Before copying, set aside the pictures; then restate exactly the lines from the one with "Question the movie can address" through the last line of the records.

(Data extracted from a collection)
============================================================

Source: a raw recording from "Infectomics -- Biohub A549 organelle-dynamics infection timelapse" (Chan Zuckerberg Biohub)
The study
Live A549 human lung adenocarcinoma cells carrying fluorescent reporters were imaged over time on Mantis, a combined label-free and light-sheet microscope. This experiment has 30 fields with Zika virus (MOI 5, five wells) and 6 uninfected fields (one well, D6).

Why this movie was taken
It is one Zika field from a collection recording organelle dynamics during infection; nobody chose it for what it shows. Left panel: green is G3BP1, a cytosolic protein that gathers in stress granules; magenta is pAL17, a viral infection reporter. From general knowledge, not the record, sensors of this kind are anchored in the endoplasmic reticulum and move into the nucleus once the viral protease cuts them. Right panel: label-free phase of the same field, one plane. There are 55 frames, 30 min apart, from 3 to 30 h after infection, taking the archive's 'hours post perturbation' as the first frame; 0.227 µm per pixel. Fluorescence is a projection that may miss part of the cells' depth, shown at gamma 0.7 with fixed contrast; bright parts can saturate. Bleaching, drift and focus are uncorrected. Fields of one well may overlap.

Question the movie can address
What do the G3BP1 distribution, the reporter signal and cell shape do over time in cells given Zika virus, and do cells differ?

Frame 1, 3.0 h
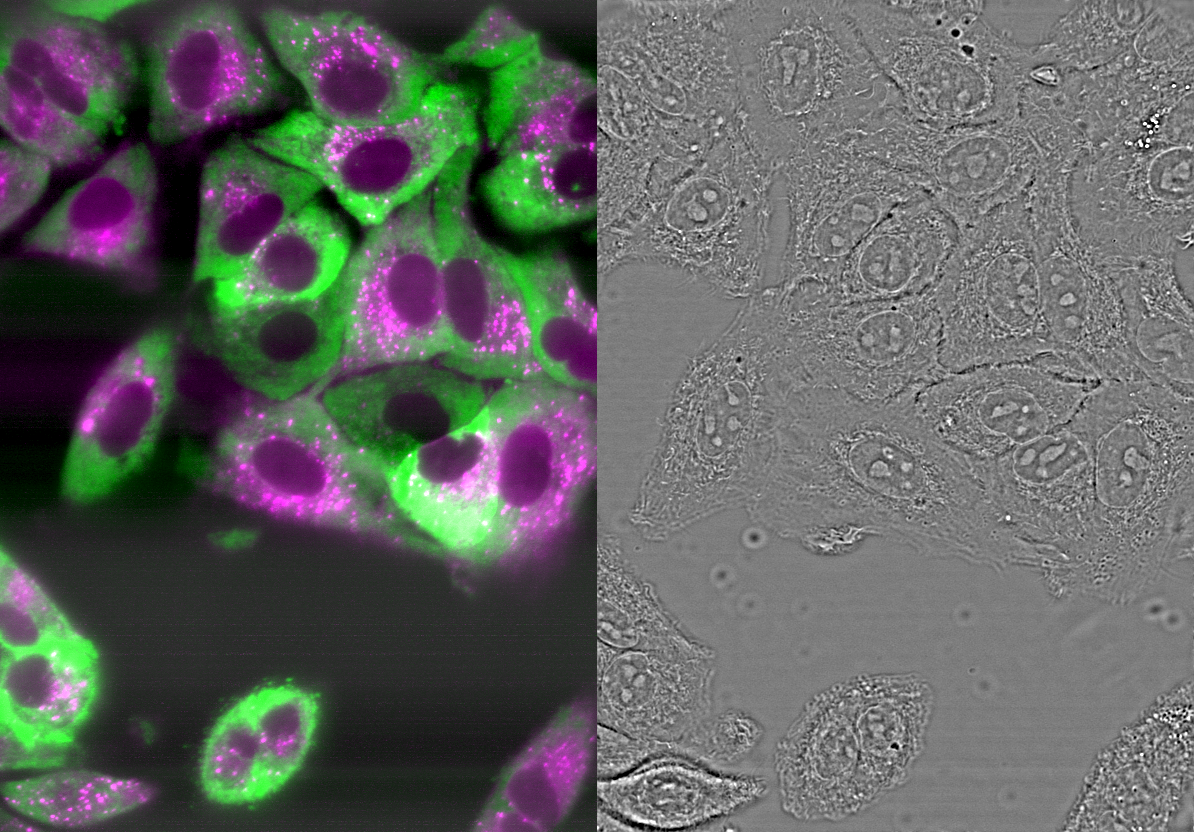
These are A549 lung epithelial cells exposed to Zika virus, a positive-strand RNA virus whose genome is translated at the endoplasmic reticulum into a polyprotein cut partly by the viral NS2B-NS3 protease. If pAL17 works like other sensors of its kind, that protease frees it from the ER to enter the nucleus. G3BP1 is an RNA-binding protein that normally stays dispersed in the cytosol; when translation initiation stalls, it condenses with untranslated mRNA into stress granules, and in other studies Zika often blunts this response. The movie can therefore compare protease activity, stress signalling and cell health cell by cell.

At 3 h the cells look unstressed. G3BP1 fills the cytoplasm smoothly and is excluded from nuclei, with no clear granules, though its level varies widely between neighbours. The reporter sits mostly in perinuclear puncta, probably ER-derived or endolysosomal accumulations, with a moderate nuclear haze in many cells and almost none in a few. So early, that haze is more likely baseline than cleavage, so later nuclear gain must be judged against each cell's own start. Cells are spread in a cohesive island with intact nuclei and distinct nucleoli. One isolated body holds two nuclei within a ragged, G3BP1-rich margin; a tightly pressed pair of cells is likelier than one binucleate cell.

============================================================

* Answer to the exercise
Question the movie can address
What do the G3BP1 distribution, the reporter signal and cell shape do over time in cells given Zika virus, and do cells differ?

Frame 1, 3.0 h
These are A549 lung epithelial cells exposed to Zika virus, a positive-strand RNA virus whose genome is translated at the endoplasmic reticulum into a polyprotein cut partly by the viral NS2B-NS3 protease. If pAL17 works like other sensors of its kind, that protease frees it from the ER to enter the nucleus. G3BP1 is an RNA-binding protein that normally stays dispersed in the cytosol; when translation initiation stalls, it condenses with untranslated mRNA into stress granules, and in other studies Zika often blunts this response. The movie can therefore compare protease activity, stress signalling and cell health cell by cell.

At 3 h the cells look unstressed. G3BP1 fills the cytoplasm smoothly and is excluded from nuclei, with no clear granules, though its level varies widely between neighbours. The reporter sits mostly in perinuclear puncta, probably ER-derived or endolysosomal accumulations, with a moderate nuclear haze in many cells and almost none in a few. So early, that haze is more likely baseline than cleavage, so later nuclear gain must be judged against each cell's own start. Cells are spread in a cohesive island with intact nuclei and distinct nucleoli. One isolated body holds two nuclei within a ragged, G3BP1-rich margin; a tightly pressed pair of cells is likelier than one binucleate cell.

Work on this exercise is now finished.